How to Raise a Boy is a weeklong series centered around this urgent question in the era of Parkland, President Trump, and #MeToo.
My son Davey began his life in a family that had masculine figures, but no macho ones. His father and teenage half-brothers were what might be called hetero-homo-literary; they liked watching baseball and basketball and pretended to like watching the Super Bowl because they wanted to be part of the cultural conversation. What they loved was music, old movies, and politics. Long before Davey knew who Kobe or LeBron were, he knew Robert Osborne and Tim Russert. He had no interest in playing sports because he came from a family that did not value them. We thought that families who did — the mothers shrieking from the sidelines, and the fathers, oh, the fathers, who’d become successful investment bankers and lawyers and now stood so rigid, studying every facet of their boys’ play, working out their own past conquests and failures through their sons — were, frankly, nuts.
But then Davey’s dad, Peter, got sick and died. Suddenly, my 9-year-old son wanted to play on a baseball team.
I dreaded dipping into that world, about which I knew nothing. But as a now existentially single mother who’d do anything for her bereaved boy, I asked around until I found someone who could tell me how and when to sign him up.
At the first practice, when the coaches told everyone to pair off, no one picked Davey. The boys somehow figured out that he’d never played. Finally, one coach assigned his kid to toss with mine. After about five minutes, the boy sneered: “You suck. I’m gonna throw with a kid who can actually catch.”
Davey looked forlorn. My thoughts, in some random order, were, I hate that kid, I hate this, this doesn’t matter, this is not who we are, we are out of here.
Except that Davey insisted on going to the second practice.
Since then, my ideas about how to raise him have evolved. Or devolved. In the beginning, I was obsessed with creating my idea of the perfect male. If I brought him up to be in touch with his grief and more generally his emotions, to be politically liberal but not knee-jerk, to be an effortlessly straight-A student, to be talented on the piano, familiar with the American Songbook, the Stones versus the Beatles, I would have undone the cataclysm of the death of his father. I’d have raised him to be like his father.
What would Peter have done? There was no way he’d have done what Davey and I began doing: having catches in the street, hitting balls off a tee in the yard, finding a batting coach to work with him. I sat on dented aluminum stands in worn-out fields for hours and hours, a stranger in a strange land of dads and male athletic rituals. I watched the fathers, grimacing when their boys made errors but whooping with real joy when they did something well. I noticed that the boys beamed when their fathers were pleased, yet hardly acknowledged their mothers. There was a crustiness developing among them. They roared for one another. They cursed, when they could get away with it. They began butt-patting and crotch-adjusting. They reveled in the dirt-caked Gatorades and rutted infield and the team dinners. Many of the boys could’ve left the team to play elsewhere, but four years later, most of them are still on it. It’s their country of men.

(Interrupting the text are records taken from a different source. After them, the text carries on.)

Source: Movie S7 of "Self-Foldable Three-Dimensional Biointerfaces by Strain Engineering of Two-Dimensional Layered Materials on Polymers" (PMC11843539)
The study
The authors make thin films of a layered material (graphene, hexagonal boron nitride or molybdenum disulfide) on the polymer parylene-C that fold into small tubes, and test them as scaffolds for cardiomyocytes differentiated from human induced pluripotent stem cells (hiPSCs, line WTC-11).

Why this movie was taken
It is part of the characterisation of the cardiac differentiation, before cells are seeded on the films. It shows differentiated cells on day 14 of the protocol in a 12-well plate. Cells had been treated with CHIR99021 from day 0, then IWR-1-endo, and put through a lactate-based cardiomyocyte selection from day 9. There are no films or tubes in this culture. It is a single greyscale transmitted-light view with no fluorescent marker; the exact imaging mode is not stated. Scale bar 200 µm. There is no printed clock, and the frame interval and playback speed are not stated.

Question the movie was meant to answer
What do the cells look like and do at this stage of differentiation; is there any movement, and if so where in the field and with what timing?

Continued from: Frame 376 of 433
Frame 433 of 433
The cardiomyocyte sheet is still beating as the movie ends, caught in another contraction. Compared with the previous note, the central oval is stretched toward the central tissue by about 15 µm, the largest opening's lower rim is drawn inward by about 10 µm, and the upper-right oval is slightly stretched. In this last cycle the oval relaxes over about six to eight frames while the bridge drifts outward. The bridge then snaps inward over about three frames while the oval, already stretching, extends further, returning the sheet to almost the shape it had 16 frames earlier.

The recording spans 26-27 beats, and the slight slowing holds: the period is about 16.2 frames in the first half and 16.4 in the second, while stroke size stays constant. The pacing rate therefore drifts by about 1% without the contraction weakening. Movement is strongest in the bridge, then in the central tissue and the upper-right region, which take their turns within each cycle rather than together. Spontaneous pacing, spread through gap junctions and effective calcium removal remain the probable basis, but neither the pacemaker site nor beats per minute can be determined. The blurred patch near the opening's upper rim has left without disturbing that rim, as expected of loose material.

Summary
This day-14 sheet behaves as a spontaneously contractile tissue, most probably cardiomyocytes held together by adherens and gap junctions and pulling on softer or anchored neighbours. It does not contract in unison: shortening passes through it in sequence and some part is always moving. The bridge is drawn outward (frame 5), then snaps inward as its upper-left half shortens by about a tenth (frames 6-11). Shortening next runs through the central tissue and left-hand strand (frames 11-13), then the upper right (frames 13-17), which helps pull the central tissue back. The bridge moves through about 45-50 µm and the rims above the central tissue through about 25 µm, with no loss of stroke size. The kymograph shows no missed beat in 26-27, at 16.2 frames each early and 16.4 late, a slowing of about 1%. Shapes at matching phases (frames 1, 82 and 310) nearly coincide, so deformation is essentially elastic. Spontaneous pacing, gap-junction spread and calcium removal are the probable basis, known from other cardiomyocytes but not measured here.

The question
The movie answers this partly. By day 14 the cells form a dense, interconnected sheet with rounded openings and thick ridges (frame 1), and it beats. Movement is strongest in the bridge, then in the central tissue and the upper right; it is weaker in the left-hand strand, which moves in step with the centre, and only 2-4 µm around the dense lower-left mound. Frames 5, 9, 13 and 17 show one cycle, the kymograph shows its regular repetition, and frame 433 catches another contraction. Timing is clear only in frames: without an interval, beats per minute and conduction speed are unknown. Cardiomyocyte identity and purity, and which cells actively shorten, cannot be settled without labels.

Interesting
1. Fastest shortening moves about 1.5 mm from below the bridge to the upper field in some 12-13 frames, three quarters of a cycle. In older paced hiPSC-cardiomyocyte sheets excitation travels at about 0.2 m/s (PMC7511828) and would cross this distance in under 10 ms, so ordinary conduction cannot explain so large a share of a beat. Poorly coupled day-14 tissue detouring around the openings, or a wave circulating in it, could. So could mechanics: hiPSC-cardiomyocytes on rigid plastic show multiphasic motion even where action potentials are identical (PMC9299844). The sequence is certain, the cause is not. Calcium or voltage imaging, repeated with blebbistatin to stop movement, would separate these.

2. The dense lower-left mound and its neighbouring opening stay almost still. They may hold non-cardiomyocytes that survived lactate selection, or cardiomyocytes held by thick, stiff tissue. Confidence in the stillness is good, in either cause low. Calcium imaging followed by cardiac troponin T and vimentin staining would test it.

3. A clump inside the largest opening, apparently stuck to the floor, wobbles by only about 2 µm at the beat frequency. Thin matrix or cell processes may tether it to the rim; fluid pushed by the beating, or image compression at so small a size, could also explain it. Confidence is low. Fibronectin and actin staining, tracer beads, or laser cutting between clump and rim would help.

I now know that my kid sensed what he needed. As his father was growing weaker, Davey needed to feel strong. As he was losing Peter, Davey determinedly pursued a path that Peter never could. Tough jocks were what was required, not a mother’s smoothing and curating, and the jocks came through for him in ways grand and subtle. One shockingly pleasing day, Davey hit a walk-off grand slam. This triggered a boy bacchanal as his teammates mobbed him at home plate. One of his coaches, phoning in from a family vacation, cried.
When Davey was hit in the face by a pitch a year and a half ago — blood gurgling from the places where his teeth had been knocked loose — I was restrained by other parents from running onto the field. After what seemed an eternity, the coaches brought him to me in the stands. They were concerned and gruff, fatherly and nonchalant. Davey, his uniform stained in blood, looked happy.
*A version of this article appears in the March 5, 2018 issue of New York Magazine.